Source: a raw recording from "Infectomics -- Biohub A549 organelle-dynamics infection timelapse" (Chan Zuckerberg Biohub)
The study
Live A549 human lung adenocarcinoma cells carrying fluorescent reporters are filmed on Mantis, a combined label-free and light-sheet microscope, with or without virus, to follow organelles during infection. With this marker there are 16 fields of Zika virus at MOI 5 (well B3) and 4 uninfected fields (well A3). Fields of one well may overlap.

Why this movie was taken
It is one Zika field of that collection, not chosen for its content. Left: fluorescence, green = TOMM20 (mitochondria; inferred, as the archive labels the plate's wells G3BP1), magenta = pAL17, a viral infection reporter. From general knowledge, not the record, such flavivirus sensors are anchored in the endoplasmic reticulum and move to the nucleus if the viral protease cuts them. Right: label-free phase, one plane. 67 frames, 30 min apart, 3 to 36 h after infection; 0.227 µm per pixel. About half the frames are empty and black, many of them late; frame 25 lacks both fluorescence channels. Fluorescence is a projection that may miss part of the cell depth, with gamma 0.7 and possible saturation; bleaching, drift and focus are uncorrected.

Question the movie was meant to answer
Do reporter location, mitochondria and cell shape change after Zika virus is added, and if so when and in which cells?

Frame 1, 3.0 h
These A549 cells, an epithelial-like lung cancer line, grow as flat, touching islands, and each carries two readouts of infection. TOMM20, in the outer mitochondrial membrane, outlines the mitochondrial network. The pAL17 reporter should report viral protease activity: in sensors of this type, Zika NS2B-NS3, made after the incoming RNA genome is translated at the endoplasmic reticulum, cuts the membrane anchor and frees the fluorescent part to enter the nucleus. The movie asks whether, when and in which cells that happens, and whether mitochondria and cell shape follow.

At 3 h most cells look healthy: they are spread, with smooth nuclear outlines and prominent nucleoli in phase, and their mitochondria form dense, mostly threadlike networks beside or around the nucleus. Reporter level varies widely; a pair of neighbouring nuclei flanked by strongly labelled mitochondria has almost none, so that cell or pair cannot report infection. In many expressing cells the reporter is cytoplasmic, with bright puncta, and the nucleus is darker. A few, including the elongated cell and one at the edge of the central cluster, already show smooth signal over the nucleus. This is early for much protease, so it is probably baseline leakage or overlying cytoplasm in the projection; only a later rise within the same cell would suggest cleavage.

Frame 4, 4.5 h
...
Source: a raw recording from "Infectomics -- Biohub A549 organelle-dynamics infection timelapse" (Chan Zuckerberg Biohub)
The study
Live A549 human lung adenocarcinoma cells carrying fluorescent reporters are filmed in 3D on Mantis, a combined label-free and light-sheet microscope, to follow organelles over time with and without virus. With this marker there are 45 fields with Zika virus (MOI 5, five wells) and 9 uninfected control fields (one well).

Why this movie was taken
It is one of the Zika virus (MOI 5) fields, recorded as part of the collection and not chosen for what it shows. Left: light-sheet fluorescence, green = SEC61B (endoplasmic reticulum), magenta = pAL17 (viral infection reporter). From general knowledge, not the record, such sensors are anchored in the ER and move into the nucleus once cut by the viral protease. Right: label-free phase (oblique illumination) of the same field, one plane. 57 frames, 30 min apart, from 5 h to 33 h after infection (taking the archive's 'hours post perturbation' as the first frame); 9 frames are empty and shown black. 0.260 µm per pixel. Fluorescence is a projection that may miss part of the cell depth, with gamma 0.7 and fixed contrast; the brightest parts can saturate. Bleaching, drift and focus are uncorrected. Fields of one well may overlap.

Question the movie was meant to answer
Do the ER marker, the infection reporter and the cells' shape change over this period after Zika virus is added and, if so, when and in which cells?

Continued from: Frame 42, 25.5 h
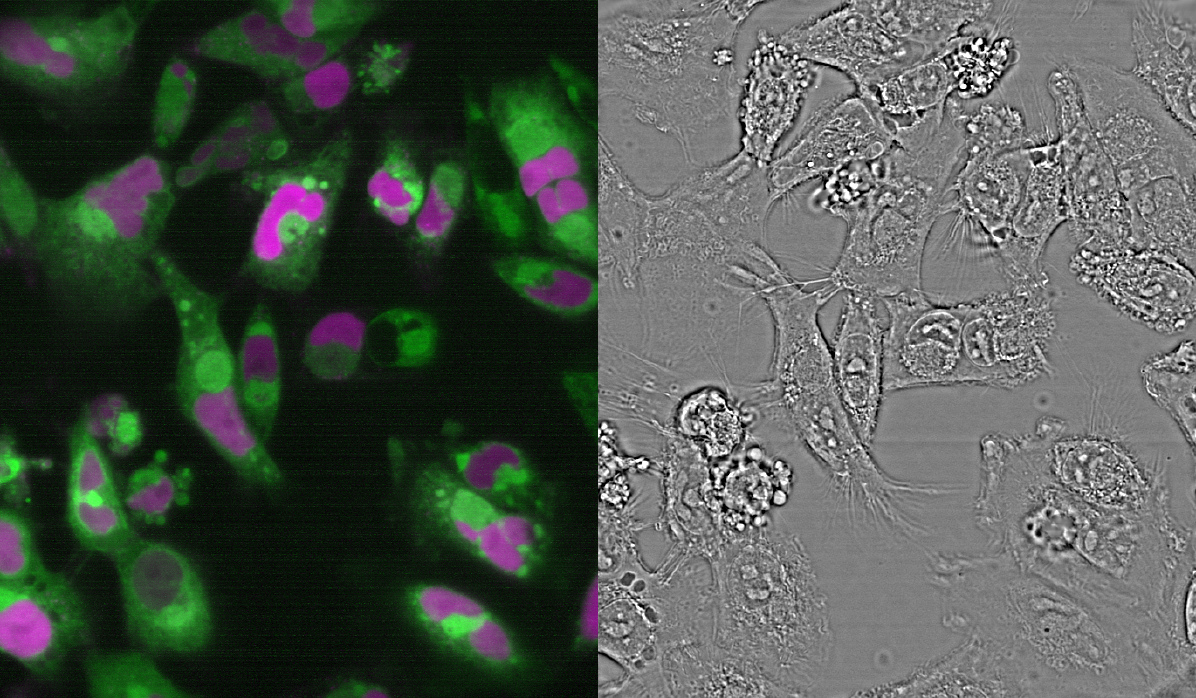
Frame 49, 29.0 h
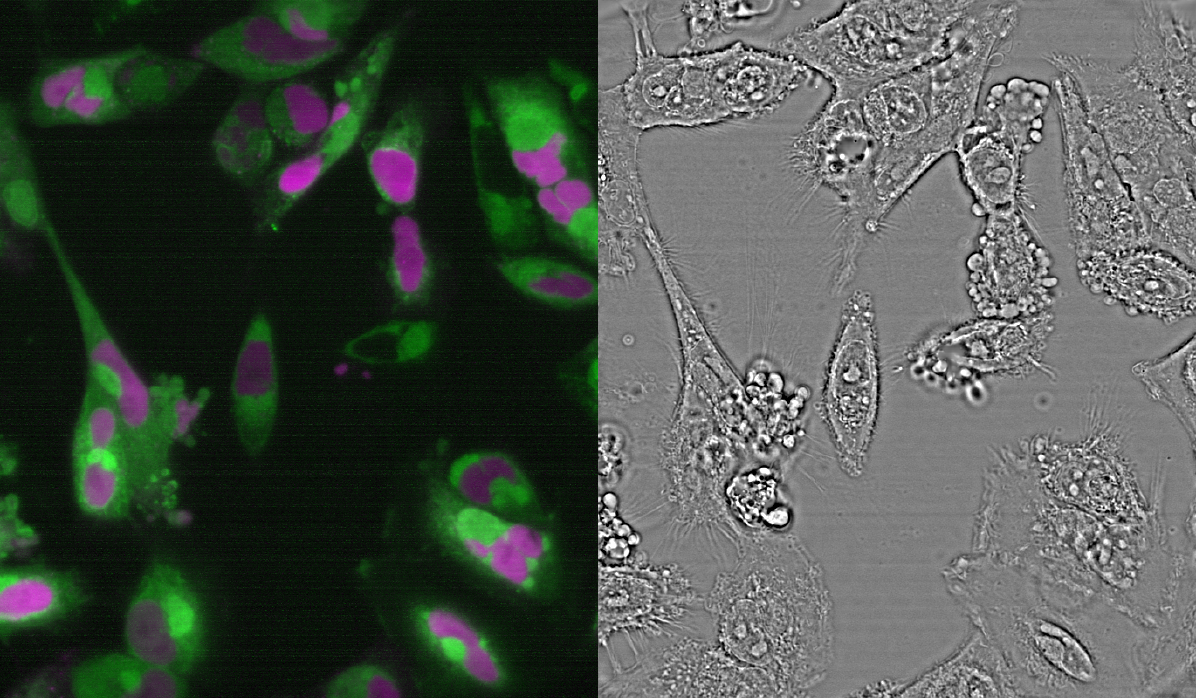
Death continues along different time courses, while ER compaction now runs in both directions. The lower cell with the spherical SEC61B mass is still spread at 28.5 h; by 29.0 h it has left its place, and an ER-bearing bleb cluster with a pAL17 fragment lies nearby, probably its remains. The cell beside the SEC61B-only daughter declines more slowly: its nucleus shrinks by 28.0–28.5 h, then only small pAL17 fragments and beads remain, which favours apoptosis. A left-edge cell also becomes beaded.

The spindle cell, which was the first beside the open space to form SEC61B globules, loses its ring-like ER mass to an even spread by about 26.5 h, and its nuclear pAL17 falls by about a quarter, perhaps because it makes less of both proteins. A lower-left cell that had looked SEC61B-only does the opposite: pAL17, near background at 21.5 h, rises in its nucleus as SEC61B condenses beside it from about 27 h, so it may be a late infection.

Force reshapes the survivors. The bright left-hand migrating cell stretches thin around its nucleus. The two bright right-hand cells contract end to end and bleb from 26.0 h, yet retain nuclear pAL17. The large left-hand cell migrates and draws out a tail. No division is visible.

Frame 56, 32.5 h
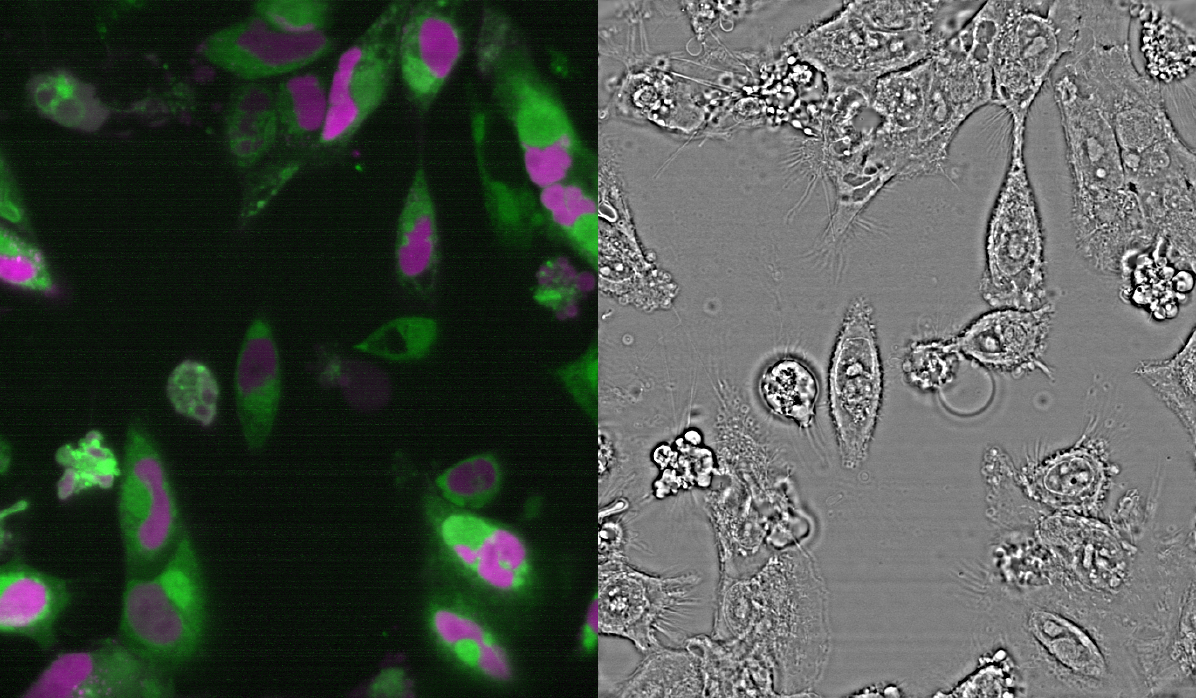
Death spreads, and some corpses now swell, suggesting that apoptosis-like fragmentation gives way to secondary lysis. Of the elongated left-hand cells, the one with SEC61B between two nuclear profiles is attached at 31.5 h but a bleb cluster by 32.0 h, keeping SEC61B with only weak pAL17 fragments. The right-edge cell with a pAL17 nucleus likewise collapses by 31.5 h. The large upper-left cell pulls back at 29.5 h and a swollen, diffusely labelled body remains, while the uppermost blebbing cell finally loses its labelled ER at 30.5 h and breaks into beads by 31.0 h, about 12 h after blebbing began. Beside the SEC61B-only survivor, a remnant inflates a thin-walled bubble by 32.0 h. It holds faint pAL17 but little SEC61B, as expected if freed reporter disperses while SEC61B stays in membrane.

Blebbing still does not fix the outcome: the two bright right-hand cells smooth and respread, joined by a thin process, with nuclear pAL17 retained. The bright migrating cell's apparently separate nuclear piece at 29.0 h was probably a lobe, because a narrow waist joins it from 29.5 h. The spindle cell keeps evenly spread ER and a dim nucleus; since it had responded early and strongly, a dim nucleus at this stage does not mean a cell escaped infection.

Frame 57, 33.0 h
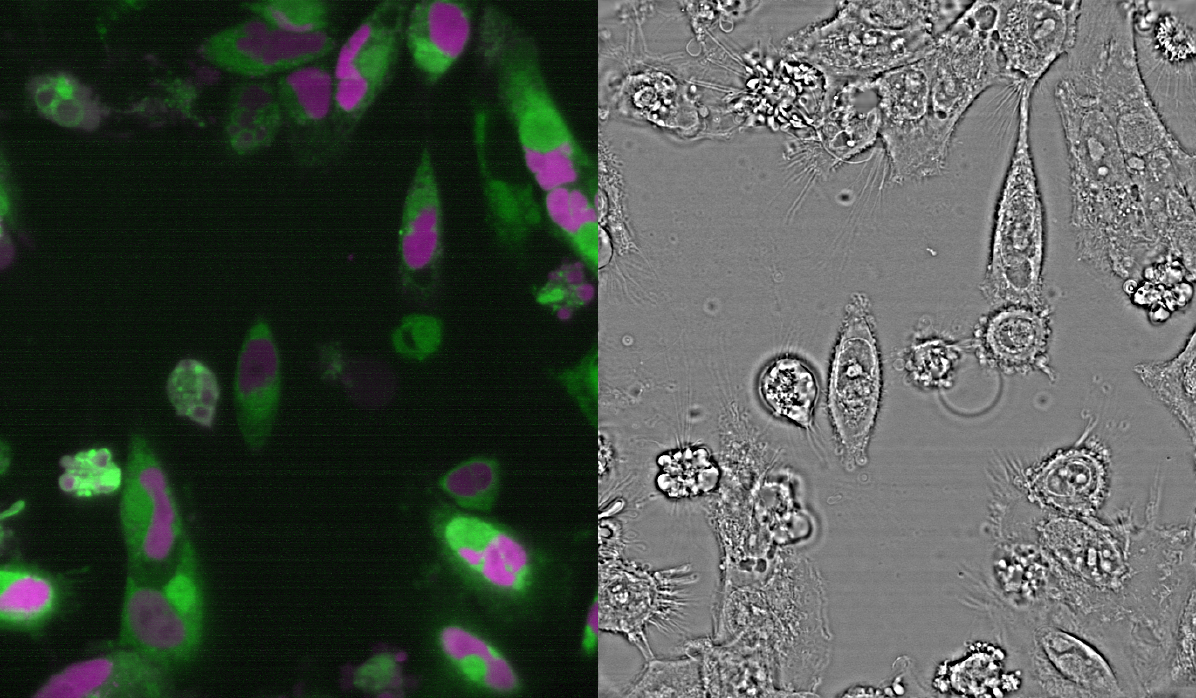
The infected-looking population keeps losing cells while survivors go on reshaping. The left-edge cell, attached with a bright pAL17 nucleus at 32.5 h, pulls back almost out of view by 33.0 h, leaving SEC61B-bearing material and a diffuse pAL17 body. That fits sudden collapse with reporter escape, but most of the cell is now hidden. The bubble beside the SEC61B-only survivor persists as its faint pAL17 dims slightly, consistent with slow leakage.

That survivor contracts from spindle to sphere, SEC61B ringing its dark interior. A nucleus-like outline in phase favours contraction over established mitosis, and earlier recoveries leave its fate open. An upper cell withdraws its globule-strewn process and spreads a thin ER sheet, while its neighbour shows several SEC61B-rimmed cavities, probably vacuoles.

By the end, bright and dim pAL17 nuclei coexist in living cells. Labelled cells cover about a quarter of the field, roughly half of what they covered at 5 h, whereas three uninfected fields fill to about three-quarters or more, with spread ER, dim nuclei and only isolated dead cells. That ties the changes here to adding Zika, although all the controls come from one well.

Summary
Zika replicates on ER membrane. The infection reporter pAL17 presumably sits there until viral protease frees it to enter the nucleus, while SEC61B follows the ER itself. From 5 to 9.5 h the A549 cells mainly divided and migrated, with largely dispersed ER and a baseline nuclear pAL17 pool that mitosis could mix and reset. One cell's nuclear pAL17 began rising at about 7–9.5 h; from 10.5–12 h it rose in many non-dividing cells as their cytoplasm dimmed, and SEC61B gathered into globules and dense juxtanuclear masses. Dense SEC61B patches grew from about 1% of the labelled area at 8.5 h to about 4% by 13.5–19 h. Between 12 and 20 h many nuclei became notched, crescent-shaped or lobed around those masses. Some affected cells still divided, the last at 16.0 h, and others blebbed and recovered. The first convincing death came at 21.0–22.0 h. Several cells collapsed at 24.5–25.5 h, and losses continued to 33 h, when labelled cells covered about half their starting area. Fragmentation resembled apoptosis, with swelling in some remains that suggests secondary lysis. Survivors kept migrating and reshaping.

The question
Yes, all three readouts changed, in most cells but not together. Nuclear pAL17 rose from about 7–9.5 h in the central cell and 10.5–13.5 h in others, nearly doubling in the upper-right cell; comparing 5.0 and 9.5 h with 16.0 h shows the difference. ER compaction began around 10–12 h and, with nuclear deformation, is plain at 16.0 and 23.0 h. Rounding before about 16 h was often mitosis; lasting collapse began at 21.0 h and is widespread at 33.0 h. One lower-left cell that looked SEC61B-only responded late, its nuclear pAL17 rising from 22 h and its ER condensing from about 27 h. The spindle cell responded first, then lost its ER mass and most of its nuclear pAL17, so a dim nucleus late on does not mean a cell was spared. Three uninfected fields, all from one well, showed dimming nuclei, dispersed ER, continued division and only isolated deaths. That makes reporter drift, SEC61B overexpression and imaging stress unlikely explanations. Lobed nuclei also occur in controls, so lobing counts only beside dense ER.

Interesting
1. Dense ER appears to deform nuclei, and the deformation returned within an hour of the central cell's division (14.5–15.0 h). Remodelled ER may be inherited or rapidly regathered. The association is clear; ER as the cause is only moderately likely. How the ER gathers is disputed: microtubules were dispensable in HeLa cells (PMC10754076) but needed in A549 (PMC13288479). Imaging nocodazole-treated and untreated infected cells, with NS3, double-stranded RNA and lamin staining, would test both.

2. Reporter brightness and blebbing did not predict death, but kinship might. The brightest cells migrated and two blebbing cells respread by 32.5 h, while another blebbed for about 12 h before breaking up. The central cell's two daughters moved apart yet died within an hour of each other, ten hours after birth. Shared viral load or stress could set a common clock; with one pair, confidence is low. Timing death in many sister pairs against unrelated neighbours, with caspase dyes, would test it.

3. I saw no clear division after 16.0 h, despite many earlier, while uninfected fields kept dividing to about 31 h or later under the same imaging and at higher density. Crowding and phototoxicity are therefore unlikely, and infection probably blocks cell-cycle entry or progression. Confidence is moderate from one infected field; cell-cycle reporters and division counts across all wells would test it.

» **What is needed**
Reprint exactly the lines above that start at the one with "Do the ER marker, the" and end at the one with "Continued from: Frame 42, 25.5 h", keeping both and adding none.

» **Response for this exercise**
Do the ER marker, the infection reporter and the cells' shape change over this period after Zika virus is added and, if so, when and in which cells?

Continued from: Frame 42, 25.5 h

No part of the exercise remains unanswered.